第三,社会危害性基于对他人产生的直接危害结果当做基础评价标准。刑法层面的社会危害性,关注重点为负价值评价的目标存在怎样的问题,通过各不相同的评价目标为主要基准,会致使在相应刑法问题中呈现出各不相同的最终结论。本文基于自由主义刑法理念,强调对个人的刑法保护,因此通过相应的标准原则,对社会危害性概念做出界定,避免国家权利对个人自由产生相应的侵犯。所以,社会危害性评价标准原则仅局限在行为对他人产生的直接危害结果。可分解为如下:首先,刑法层面的社会危害性对他们产生的直接危害。这也表示,不以不具备刑法层面的社会危害性,原则上不可当作犯罪进行处罚,前文已有论述。其次,社会危害性评价,需基于评价行为产生的危害结果当作标准原则,对行为与行为的反伦理性评价,则需视作例外。危害结果涵盖实害以及危险,物质性危以及精神性危害结果。刑法层面危害结果基于实际、物质危害结果当作评价目标。所以,刑法切不可仅以行为违背伦理或是行为人存在主观恶性当作基础,以此运用刑罚。此外,精神性危害,无法做出精准把握,交易导致刑罚权出现扩张问题,刑法需重点基于物质性危害结果当作具体标準原则,对未遂犯、侵害精神利益与危险犯等犯罪,则属于刑法层面存在相应的例外。

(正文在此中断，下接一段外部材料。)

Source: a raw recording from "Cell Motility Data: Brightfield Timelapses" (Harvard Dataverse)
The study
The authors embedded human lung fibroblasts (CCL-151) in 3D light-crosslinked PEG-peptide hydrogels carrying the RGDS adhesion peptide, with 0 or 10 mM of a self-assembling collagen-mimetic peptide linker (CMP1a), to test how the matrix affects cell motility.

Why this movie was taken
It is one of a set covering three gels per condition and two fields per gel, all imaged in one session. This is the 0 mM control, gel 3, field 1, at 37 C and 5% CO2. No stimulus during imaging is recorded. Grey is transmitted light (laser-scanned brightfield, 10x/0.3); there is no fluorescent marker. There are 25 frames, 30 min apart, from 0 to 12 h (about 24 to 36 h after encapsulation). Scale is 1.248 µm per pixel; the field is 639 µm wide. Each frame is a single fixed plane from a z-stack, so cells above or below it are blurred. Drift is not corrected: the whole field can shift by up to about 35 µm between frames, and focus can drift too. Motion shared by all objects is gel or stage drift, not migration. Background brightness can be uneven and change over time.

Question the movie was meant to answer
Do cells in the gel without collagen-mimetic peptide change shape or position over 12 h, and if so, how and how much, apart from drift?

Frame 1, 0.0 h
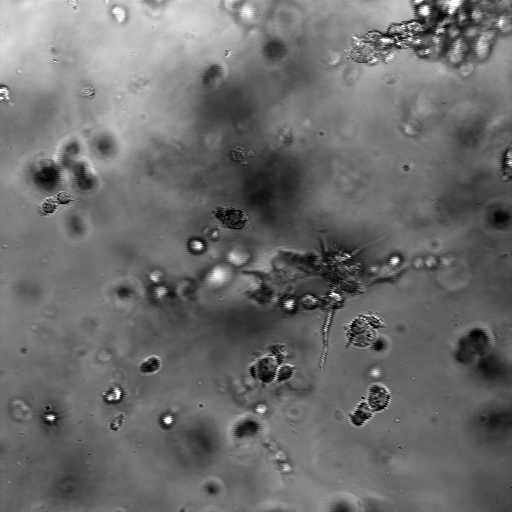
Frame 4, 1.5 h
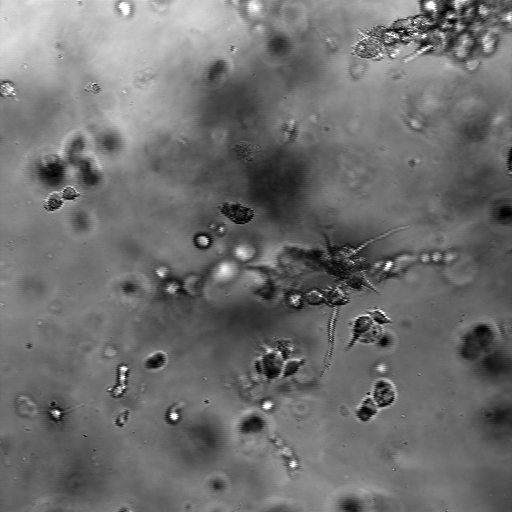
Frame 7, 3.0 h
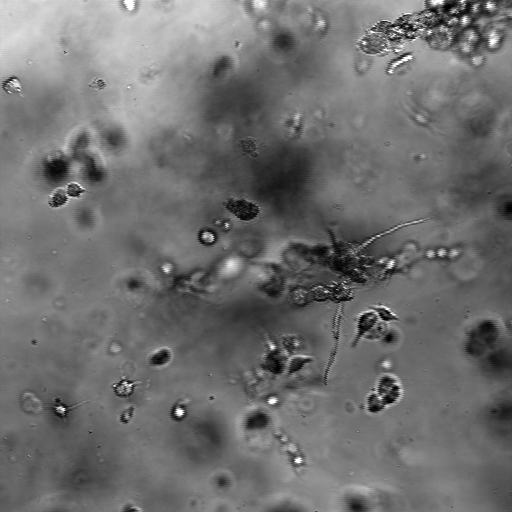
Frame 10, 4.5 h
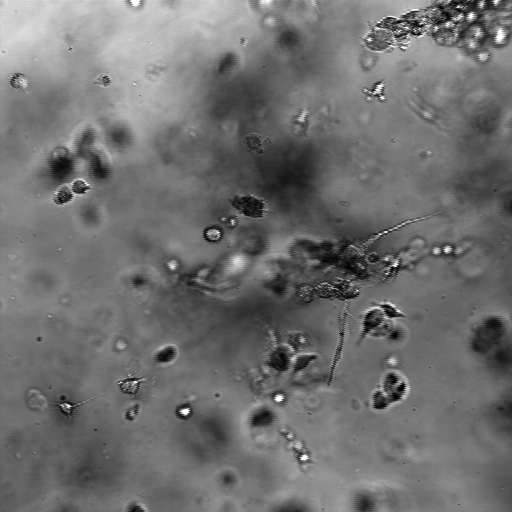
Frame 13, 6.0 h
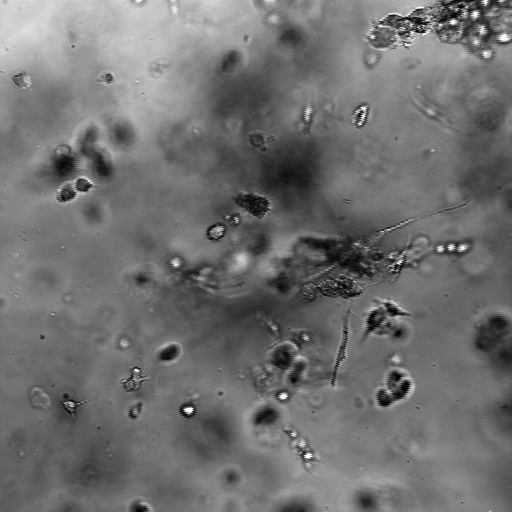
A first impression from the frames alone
One round refractile cell passes through a full late-spreading sequence, and its interior changes before its outline. Seen: the body is a smooth sphere with one lens-like highlight until about 3 h. The highlight breaks into a mottled texture around 3.5 to 5.5 h while the outline is still nearly round. It then becomes oval and ragged (6.5 to 8 h), elongated (8.5 to 9.5 h) and spiky (10 to 11 h), and finally draws in, keeping one long fibre (12 h). The notes describe the early sphere and the later ragged, spiky cell separately. The close-ups show one object. Inference: loss of the lens-like look may be an early optical sign of cortical relaxation or of a volume change before symmetry breaking. Slow focus drift, or a dying cell that blebs and then shrinks, is the alternative.

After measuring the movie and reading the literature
Round cell spreads late; interior-first change fits focus drift
One round lung fibroblast in a gel really does sprout protrusions and crawl after about 6 hours, but the earlier loss of its bright lens-like spot was also seen in six other round bodies that did not visibly spread, so it is not a marker of spreading and slow focus drift is the likely cause.

The test that would decide the cause, refocusing this cell through its z-stack, cannot be run, because the files hold one fixed plane per time. That excerpting could itself have produced the interior change. There is no projection or averaging, saturation is slight and no frames repeat.

The cell left of the central cluster is a single object over all 25 frames, followed against a fixed pair of small spheres. It goes from a smooth bright sphere to a granular sphere, then to a ragged, spiky, displaced cell.

The stated order is seen in this one cell. After correcting a constant scan-row offset, a single dome explains 84-87% of core variance until 1.5 h, 66% at 2.5 h and 50% at 5 h. The aspect ratio stays at 1.04-1.10 until 4.5 h and reaches 1.26 at 6.5 h.

The late phase is real behaviour. Processes grow left and downward from about 7 h, while a refractile tail holds until 9.5 h and then retracts about 17 um by 11.5 h. The body shifts about 19 um. This is protrusion and rear release, not shrinkage to one fibre, and it argues against death. The nearest paper opened, PMC3857815, describes such movement for dermal fibroblasts in PEG gels, so nothing new is left there. Delayed spreading was seen in 1 of 5 other movies.

The proposed meaning does not hold up. Of 8 separate round bright bodies found automatically and sorted by eye in four of the 0 mM movies, 7 lost their dome, and 6 of those 7 put out no protrusions. One isolated sphere fell from 97% to 51% at aspect ratio 1.13-1.22. Losing the lens spot therefore does not mark a cell about to spread. In the main movie, 3 of 3 automatically found dark bodies end blurrier than they began, as does a dark oval. Axial drift would explain both; this is inference.

Several measurements do not help that reading. Edge strength falls in bright bodies as well. A dark compact cell and a debris patch change non-monotonically. One control body dims abruptly and may have died. Texture variance in the target stays flat during the change. In Gel 3 field 2 a cell darkens before spreading while dark references change little, though a non-spreading neighbour also dims, less far. So a true optical precursor is not excluded. Early tension loss is known in MDCK cells on flat substrates over minutes (PMC3728925), but nothing here measures tension.

The record does not mention this cell, and the source paper could not be read. Verdict: ordinary late spreading in one cell, plus an interior change most likely due to focus.

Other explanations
A. Cortical relaxation or volume change before symmetry breaking. About 10%; untested (no tension, volume or actin measure). For: interior precedes outline; in Gel3_Image2, cell A darkens (core minus background +28 to -7 by 2.5 h) hours before spreading while three dark references there change little by then. Against: 6 of 7 dome-losing bodies did not spread; non-spreading C2 in that field also dims (17 to 8 by 1.5 h), though less far; ring radius shows no step. Non-spreaders could simply have been filmed for too short a time.

B. Dying cell that blebs and shrinks. About 3%; no viability dye. For: ragged outline, falling brightness. Against: multi-hour directed extension, anchored tail, rear retraction, net movement.

C. Early outline change hidden by blur, making the order one of visibility only. Compatible with the best explanation; not testable from one plane.

D. Scan-row offset. Real but constant, so it cannot cause a change over time; it exaggerates texture and spikes.

E. Saturation flattening the early highlight. At most 5 px in the target and none in bead363, which shows the same dome loss; unlikely. It does affect the low sphere (about 20 px to 6 h).

F. Two different objects. Excluded by continuous tracking.

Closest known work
Nearest: PMC3857815 (opened, passages). Dermal fibroblasts in MMP-degradable RGD PEG gels migrate by elongation, attachment, cell body translocation and rear release. Same: the late extension, movement and tail retraction here. Differs: dermal cells; no rounded delay or interior optics in the passages read. Left as new: nothing for the late phase; for the interior-first order, only an untested idea.

PMC3728925 (opened, passages): adhesion of suspended MDCK cells relaxes tension within about 10 min, before further spreading. Same idea as the inferred cortical relaxation. Differs: 2D epithelial cells, AFM, minutes not hours, no transmitted-light texture.

PMC6065389 (opened, passages): bright-field intensity through z is a focal signature for cell pixels. Supports focus altering appearance; other cell types, not about spreading.

PMC5943362 (abstract only): focus control in long bright-field imaging of yeast.

PMC13306593 (opened, passages): related collagen-mimetic gels; no matching observation in the passages read.

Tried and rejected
Local-activity segmentation of the early sphere merged background and neighbours, so its early shapes were dropped for a polar dark-ring fit. Contour thresholding failed for the spiky stage and several neighbours; its aspect ratios were not used (they start at 1.28 because the contour took in background). Texture standard deviation did not separate one lens spot from mottle; it stayed flat (about 25) during the change and so did not support it, and dome-fit R2 was used instead. Ring-fit values after about 8 h were ignored. Dome fit for Gel3_Image2 cell A was uninformative (0.2-0.5 throughout), so core brightness was used. C2's ring fit became erratic after 8 h and was ignored. The edge measure on Gel1_Image2 body L was contaminated late by a passing process. Gel3_Image2 bodies B and F, first read as a reverse sequence, also fit bodies approaching from far out of focus.

Census: the finder also picked blurred patches, process tips, bodies overrun by processes, a cell with processes at 0 h (417,51) and an ambiguous body among fibres (261,395); these were left out by eye. Bodies kept: main (304,289), (245,198), (420,168), (372,376); Gel3_Image2 (475,371); Gel1_Image2 (156,344); Gel2_Image1 (252,47), (169,436). Sorting was not blinded. (420,168) became indented and is partly saturated; (252,47) fell to 0.34 but ended at 0.62. The two 10 mM movies were not sorted: one contact sheet did not reach them.

第四,刑法层面的社会危害性,务必是量达到严重程度方可定义为社会危害性。《刑法》第13条但书做出明确具体规定,被认为是对量的具体标准规定。我国《刑法》第13条但书与分则个罪定量因素的具体标准规定,基于总体为入罪设定相应具体量的标准,所以我国刑法理论较为健全完善。如此,我国刑法层面的社会危害性兼具质、量的具体内容,仅仅存在危害不过并没有达到刑法标准规定的具体范围情况下,行为并不具备刑法层面的社会危害性,所以不将其当作犯罪。三、结论
综上所述,犯罪的社会危害性范围与内容并非没有边界,是通过刑法做出具体规定,存在相对的确定性。基于刑法,对社会危害性概念做出相应的界定,对刑法具有十分重要的影响。同时,对社会危害性的具体量度,要求立法者对刑法做出相对明确的标准规定,更加要求学者以及司法人员根据个案情况做出全面综合的判定。